▶ Exercise details
Among the lines below, a stretch begins at the one with "Question the movie was meant to answer" and ends at the one with "Continued from: Frame 39, 46 s". Repeat that stretch exactly, ends included.

** Opening Data excerpts block **

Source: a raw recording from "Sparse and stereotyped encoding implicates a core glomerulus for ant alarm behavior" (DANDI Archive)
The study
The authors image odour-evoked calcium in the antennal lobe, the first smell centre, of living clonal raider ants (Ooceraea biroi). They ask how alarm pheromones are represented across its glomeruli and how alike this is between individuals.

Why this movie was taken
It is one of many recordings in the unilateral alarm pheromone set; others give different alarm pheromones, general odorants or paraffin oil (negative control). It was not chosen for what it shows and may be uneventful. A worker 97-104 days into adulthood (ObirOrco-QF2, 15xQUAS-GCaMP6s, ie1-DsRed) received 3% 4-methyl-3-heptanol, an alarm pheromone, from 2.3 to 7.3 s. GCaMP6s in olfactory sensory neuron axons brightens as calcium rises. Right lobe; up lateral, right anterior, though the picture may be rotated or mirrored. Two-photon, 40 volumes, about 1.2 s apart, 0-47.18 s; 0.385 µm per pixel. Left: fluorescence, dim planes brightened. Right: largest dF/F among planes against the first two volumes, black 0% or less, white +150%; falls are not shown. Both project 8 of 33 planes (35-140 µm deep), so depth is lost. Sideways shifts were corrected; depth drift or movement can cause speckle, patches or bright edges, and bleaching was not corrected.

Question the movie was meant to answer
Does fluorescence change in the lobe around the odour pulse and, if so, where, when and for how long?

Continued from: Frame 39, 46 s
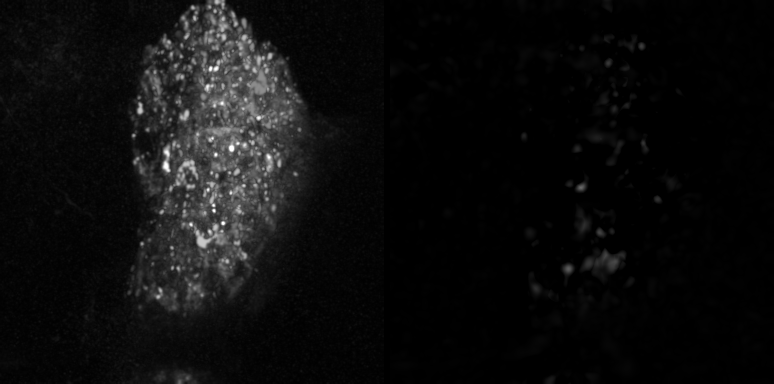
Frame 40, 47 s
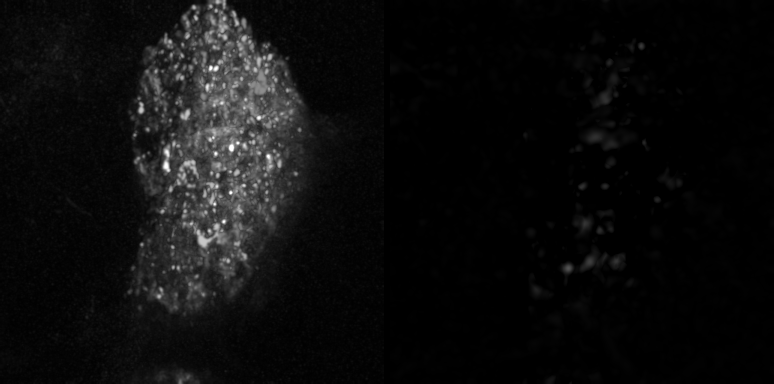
The sensory axons stay near their earlier depth in this last volume, still settling locally, with no sign of new odour-driven firing 40 s after the valve closed. The V-shaped strand keeps its second arm and the small lower-lobe spot stays compact, but its larger neighbour breaks into separate pieces. One mid-lobe spot weakens as another appears beside it, probably different varicosities entering the sampled planes. The glow below the curved boundary brightens again as a broad band, so its failure to recover at 46 s was only a delay of one volume, which weakens my suggestion of fading calcium. A soft patch also appears above it.

The anterior-edge site is now down to about an eighth of its peak and the medial-end site is back to rest. Both rose from nothing at 7 to 8 s, and both fell away while the rest of the lobe jumped to and fro, so they are probably two glomeruli driven by 4-methyl-3-heptanol. Another recording of this ant with the same odour raises the same two places over nearly the same time course. Movement, or the unprojected planes, could still hide other weak responses.

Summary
Olfactory sensory neurons carry odour signals from the antenna into the antennal lobe, where axons sharing a receptor generally converge on one glomerulus. Spiking lets calcium into their terminals, drives transmitter release and brightens GCaMP6s. Here 4-methyl-3-heptanol, given from 2.3 to 7.3 s, probably recruited only two clear sites. One at the anterior edge rose from 7 s, held a plateau nearly half above rest at 12-21 s, fell to half by about 30 s and was almost gone at 47 s. A more diffuse one at the medial end rose from 8 s, peaked at 12 s, halved by about 21 s and was gone by about 40 s.

Displacement of the lobe produced most other changes. Flecks spread together at 22-23, 25, 29-31, 34, 36, 39, 41 and 45 s, mostly clearing between, while fibres and puncta were exchanged in step. The lobe also drifted slowly, so later returns matched its 0 s appearance less well.

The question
Yes: fluorescence probably changed in response to the odour, sparsely, late and for tens of seconds. Both sites began about 5-6 s after the valve opened and were strong at 8 and 12 s, when the lobe best matched its resting position. In a second recording of this ant with the same odour, the same two places followed nearly the same time course, although the lobe moved differently; isopropanol in this ant did not reproduce them. Other recordings of the set also have candidate responses starting late, so slow vapour delivery probably explains the lag. A smaller patch near the edge site may be a brief third response. Movement, bleaching, a two-volume baseline and 25 unprojected planes could hide others, and this ant's paraffin oil trial was not available.

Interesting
1. Two glomeruli respond to one alarm compound, one fading faster than the other. This compound attracts raider ants before they move away (PMC9941220). Lingering odour, continued firing or slow calcium clearance could each prolong the signal, and fly receptor axons can also respond for longer than the odour (PMC5960692). Measuring vapour at the antenna and recording from sensilla would separate these.

2. The lobe seems to switch between two positions, often every one or two volumes after 33 s. Muscle, gut or haemolymph pumping could move it. I am fairly confident of movement, not its cause. Imaging a calcium-insensitive marker alongside video of the body would test this.

3. The curved mid-lobe boundary, with a glow below it from about 21 s, may divide groups of glomeruli supplied by different axon bundles. I doubt the glow is calcium, because it follows position and drift. A full-depth stack with synaptic staining would map the boundary, and motion-corrected repeats with odour and oil would test the glow.

** Closing Data excerpts block **

▶ Task answer
Question the movie was meant to answer
Does fluorescence change in the lobe around the odour pulse and, if so, where, when and for how long?

Continued from: Frame 39, 46 s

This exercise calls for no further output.